Pubsub emulator publishing multiple messages instead of one

395 Views Asked by At

I have a weird issue happening on the publisher side and can't able to resolve it. Let me give a brief background of what I am doing.

I have a service written in go, in order to do some operations this service is creating some K8 job which will spin up a python pod to the process and publish back the results.

I log the future.result() that is returned from publish() function in pubsub_v1 library. And I can see logs like this. To keep it simple I am configuring stuff to send us 6 commands only.

Published msg: 4
Published msg: 7
Published msg: 10
Published msg: 13
Published msg: 16
Published msg: 19

As can be seen above we have 3 differences in each msgId for published commands.

For the go service, I put logs to give us msgId and publish time and I am seeing this logs.

Consumed msg_id: 4, publish_time: 2023-08-10 13:29:02.365 +0000 UTC
Consumed msg_id: 5, publish_time: 2023-08-10 13:29:02.638 +0000 UTC
Consumed msg_id: 7, publish_time: 2023-08-10 13:29:03.167 +0000 UTC
Consumed msg_id: 8, publish_time: 2023-08-10 13:29:03.312 +0000 UTC
Consumed msg_id: 10, publish_time: 2023-08-10 13:29:03.946 +0000 UTC
Consumed msg_id: 11, publish_time: 2023-08-10 13:29:04.107 +0000 UTC
Consumed msg_id: 13, publish_time: 2023-08-10 13:29:04.674 +0000 UTC
Consumed msg_id: 14, publish_time: 2023-08-10 13:29:04.827 +0000 UTC
Consumed msg_id: 16, publish_time: 2023-08-10 13:29:05.408 +0000 UTC
Consumed msg_id: 17, publish_time: 2023-08-10 13:29:05.61 +0000 UTC
Consumed msg_id: 19, publish_time: 2023-08-10 13:29:06.145 +0000 UTC
Consumed msg_id: 20, publish_time: 2023-08-10 13:29:06.294 +0000 UTC

As can be seen here, even though it seems like we are publishing 6 commands we are receiving double, and the msgIds that is not matching with the Python side, have corrupted data. (missing the proto fields, and some extra attributes we create in our publisher library). The ones that are matching contain the data I need fully.

Please note that this is my development environment in Kubernetes. All of the pods are running in the same namespace and using a pub-sub emulator instead of the real thing (if that makes any difference)

Python code basically sends SOAP requests to some 3rd party to get results and publishes commands. The pagination details are passed from the go side with env variables.

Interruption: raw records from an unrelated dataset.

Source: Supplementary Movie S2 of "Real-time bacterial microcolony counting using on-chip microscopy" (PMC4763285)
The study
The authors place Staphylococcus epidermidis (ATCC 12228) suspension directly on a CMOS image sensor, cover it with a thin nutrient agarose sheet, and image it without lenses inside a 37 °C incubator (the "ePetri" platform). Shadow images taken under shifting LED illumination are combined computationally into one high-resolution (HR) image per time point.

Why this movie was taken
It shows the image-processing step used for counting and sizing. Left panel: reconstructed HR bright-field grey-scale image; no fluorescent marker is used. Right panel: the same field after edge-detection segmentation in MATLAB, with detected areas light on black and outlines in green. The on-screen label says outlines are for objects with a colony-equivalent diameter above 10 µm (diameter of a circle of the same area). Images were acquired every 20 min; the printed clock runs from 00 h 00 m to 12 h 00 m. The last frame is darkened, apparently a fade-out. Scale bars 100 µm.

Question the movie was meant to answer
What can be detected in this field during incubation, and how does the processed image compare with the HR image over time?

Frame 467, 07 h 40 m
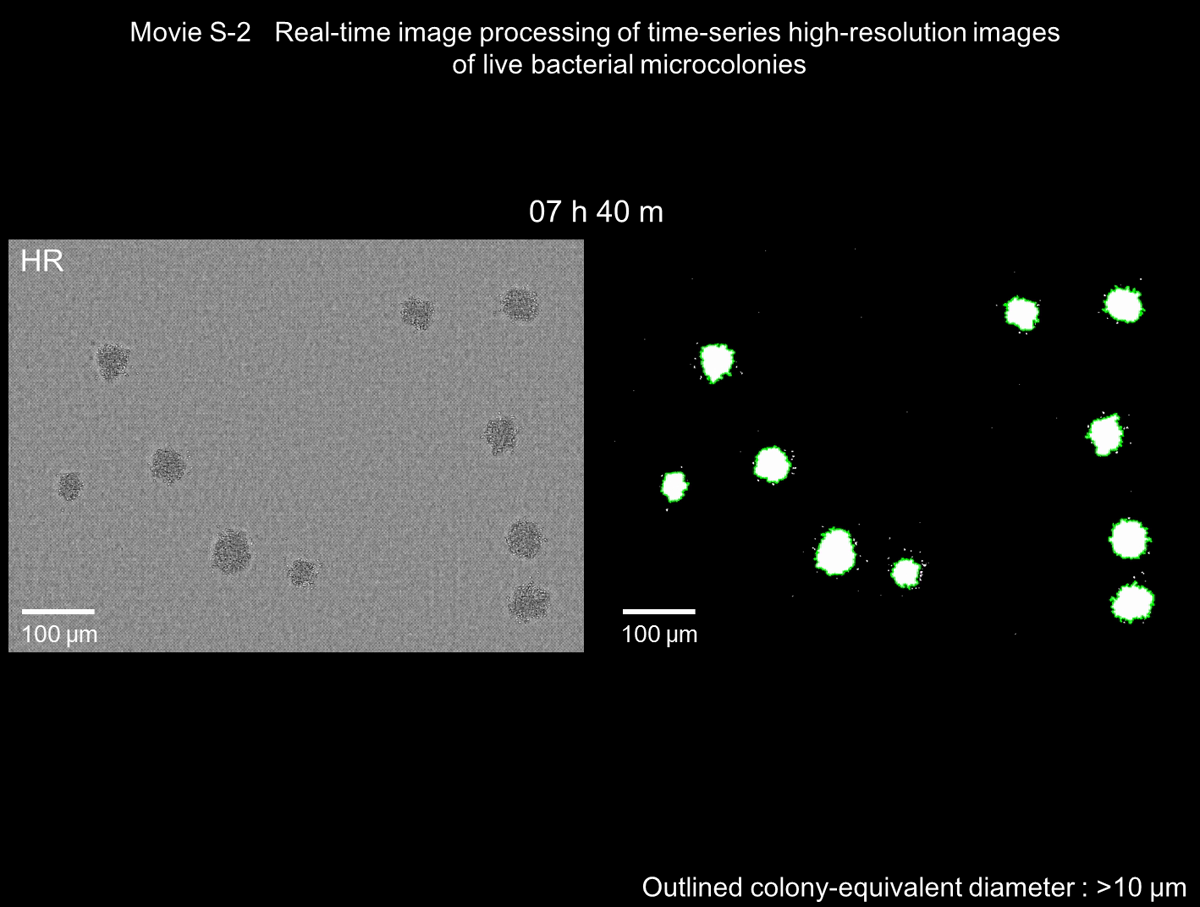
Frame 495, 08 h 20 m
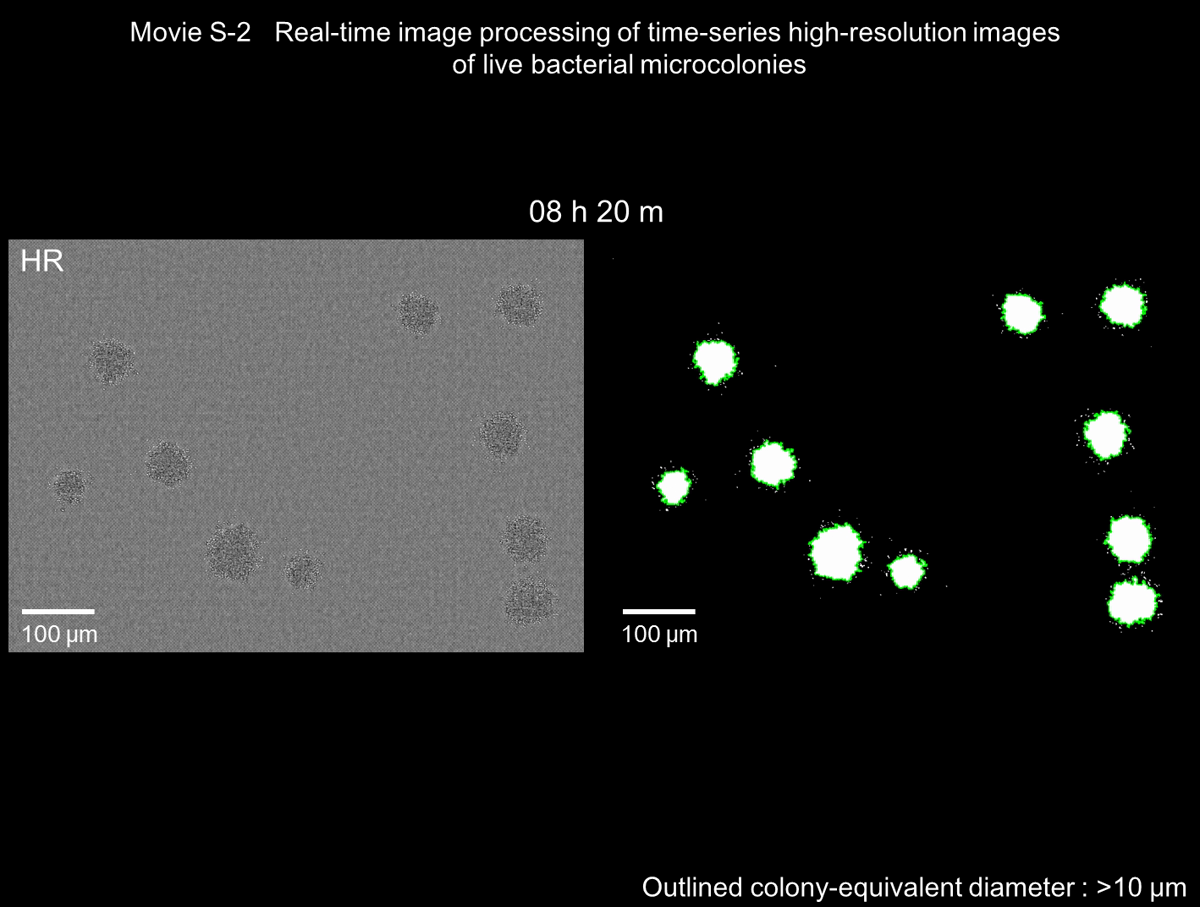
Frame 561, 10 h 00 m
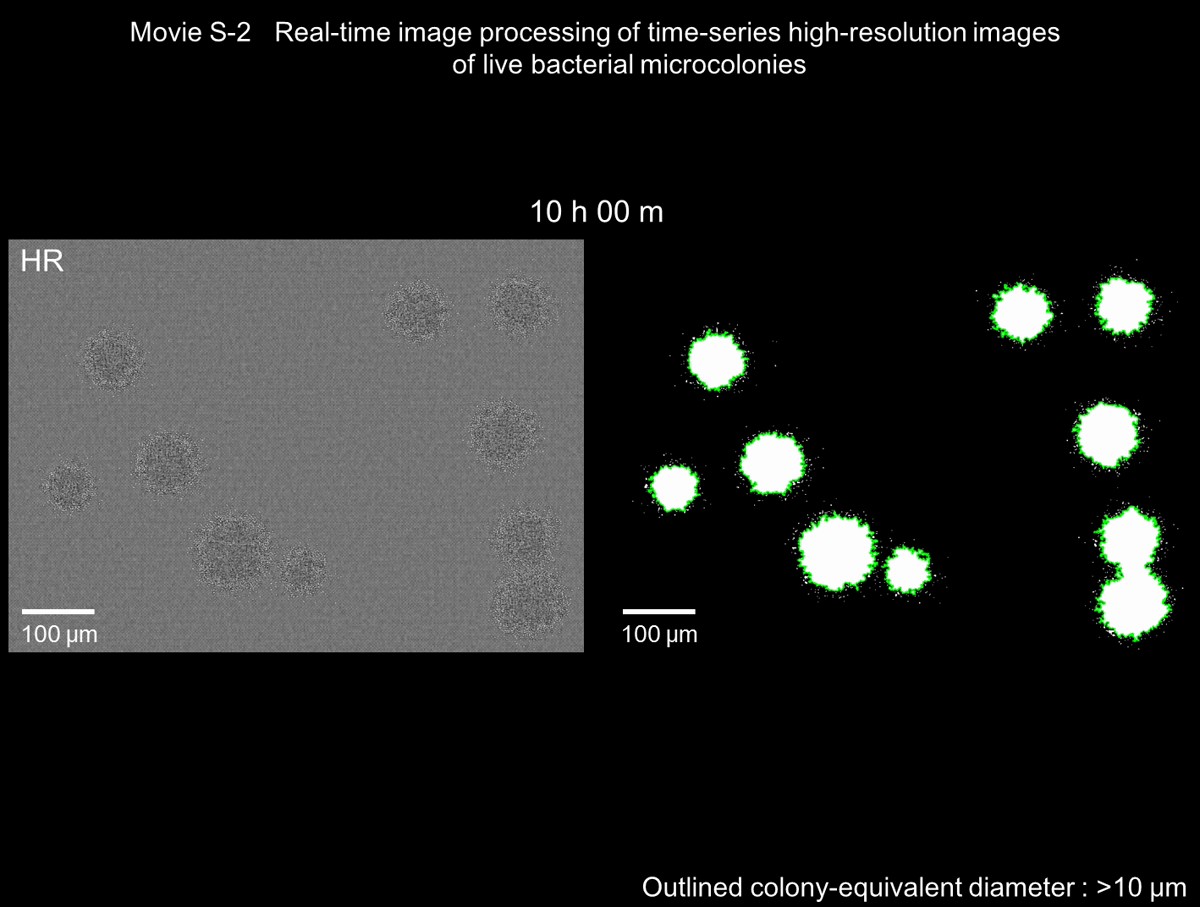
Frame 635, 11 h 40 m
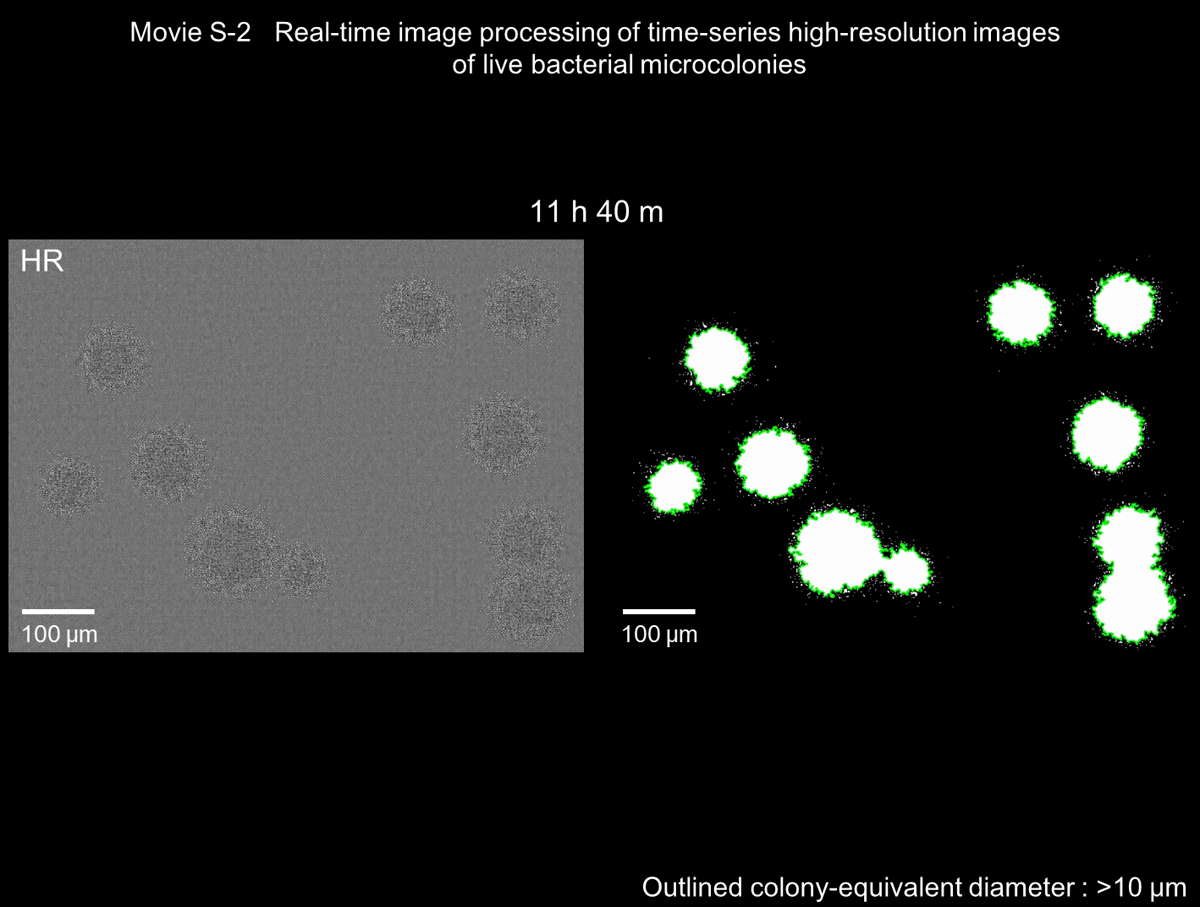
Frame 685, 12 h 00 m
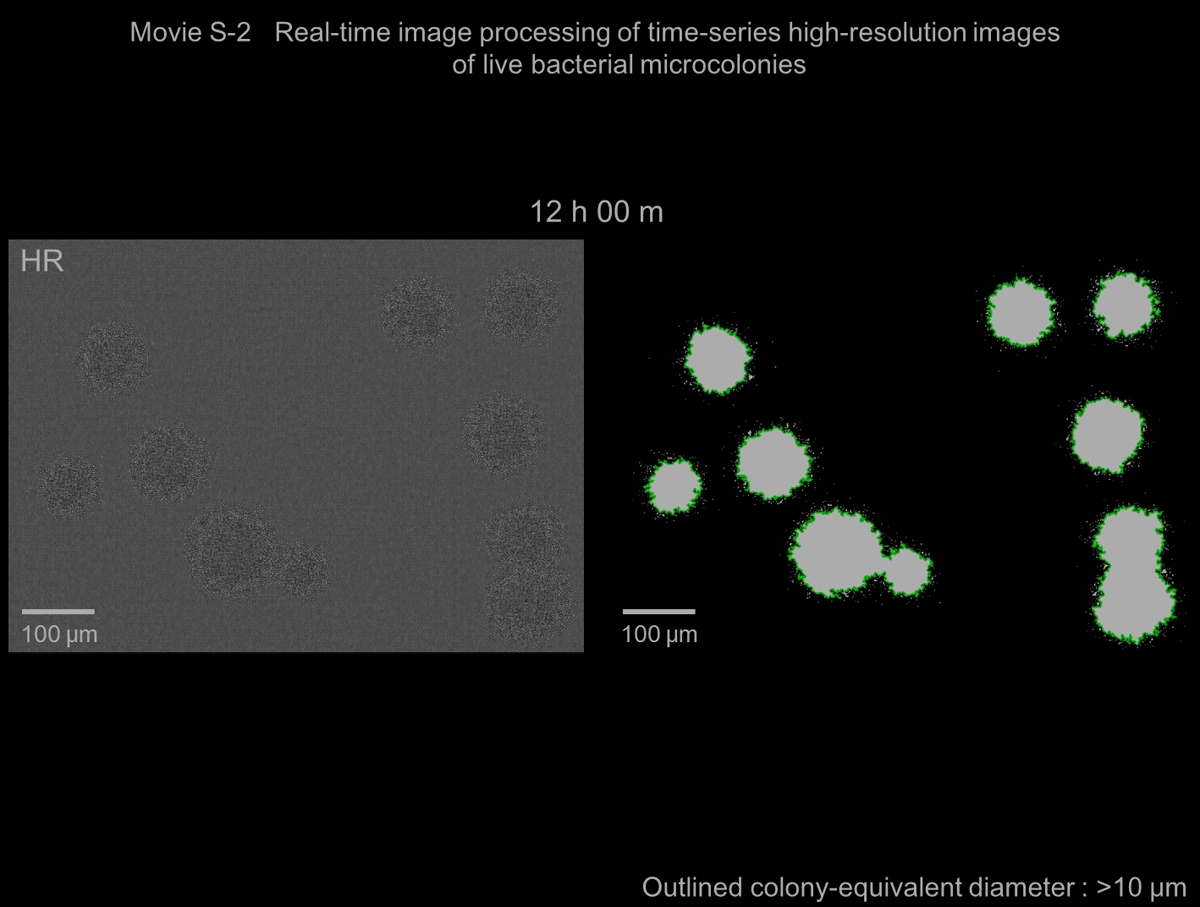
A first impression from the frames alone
Colonies of very different size share nearly the same relative growth and slow at the same clock time. From 08 h 20 m to 10 h 00 m my width estimates rise about 1.4-fold in typical colonies (55-60 to 75-85 µm), about 1.4-fold in the isolated small one (44 to 62 µm) and about 1.35-fold in the largest (about 78 to 105 µm). From 10 h 00 m to 11 h 40 m the isolated small colony and the largest both rise only about 1.11- to 1.13-fold, and most others about 1.1- to 1.2-fold. If a fixed-speed rim drove growth, small and large colonies should gain the same absolute width. If each colony exhausted its own interior or stacked at a critical size, large colonies should slow earlier. The near-common factor, falling with clock time, instead suggests a cue shared across the field (nutrient, oxygen or acid in the thin sheet) acting on all cells, or a field-wide change in segmentation. This weakens my earlier rim-driven reading. It would also mean early size ranks mainly record lag or founder number.

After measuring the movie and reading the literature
Big and small colonies slow down together
In one small culture field, ten of ten bacterial colonies differing 1.6-fold in width widened by similar percentages and then all slowed at about the same time, perhaps because they share one small piece of nutrient gel, though that cause was not tested.

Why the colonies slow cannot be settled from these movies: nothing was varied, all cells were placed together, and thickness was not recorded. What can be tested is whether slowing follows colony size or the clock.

for page in self._config.pages:
    try:
        data = self._get_results(page)

        if not data:
            continue

        self._publish(data, page, success=True)

    except Exception as e:
        self._publish(success=False)

So I am overriding our libraries' publish methods to play with some retry properties, from my research, I understand this can happen because of pubSub library can do retries and there might be cases that both retried and the initial one can succeed simultaneously and this can result sending only msg_id for the retried message.

I will put the publishing part to the with trimming unnecessary business logic to keep things simple.

Here is how publisher client is initialized

self.publisher: Client = pubsub_v1.PublisherClient(
    publisher_options=pubsub_v1.types.PublisherOptions(enable_message_ordering=True),
    batch_settings=pubsub_v1.types.BatchSettings(
                max_messages=100,
                max_bytes=1000000,
                max_latency=0.01,
            )
)

We were using default retry options, I added this inside my overrided function.

some logic
...

 # tried editing this object, removing predicates, increasing initial value etc.
retry_options = retry.Retry(
    initial=100,  # default 0.1
    maximum=60.0,
    multiplier=1.45,
    predicate=retry.if_exception_type(
        core_exceptions.Aborted,
        core_exceptions.Cancelled,
        core_exceptions.DeadlineExceeded,
        core_exceptions.InternalServerError,
        core_exceptions.ResourceExhausted,
        core_exceptions.ServiceUnavailable,
        core_exceptions.Unknown,
    ),
    deadline=600.0)

publish_future = self.publisher.publish(topic_path, data, retry=retry_options, **attributes)
if callback is not None:
    publish_future.add_done_callback(callback)
    return publish_future
else:
    result = publish_future.result()
    self._logger.log_info(f"Published msg: {result}")

Code snippets are very simplistic to keep things simple. I can assure you that, none of the publish logic is getting retried at the application level.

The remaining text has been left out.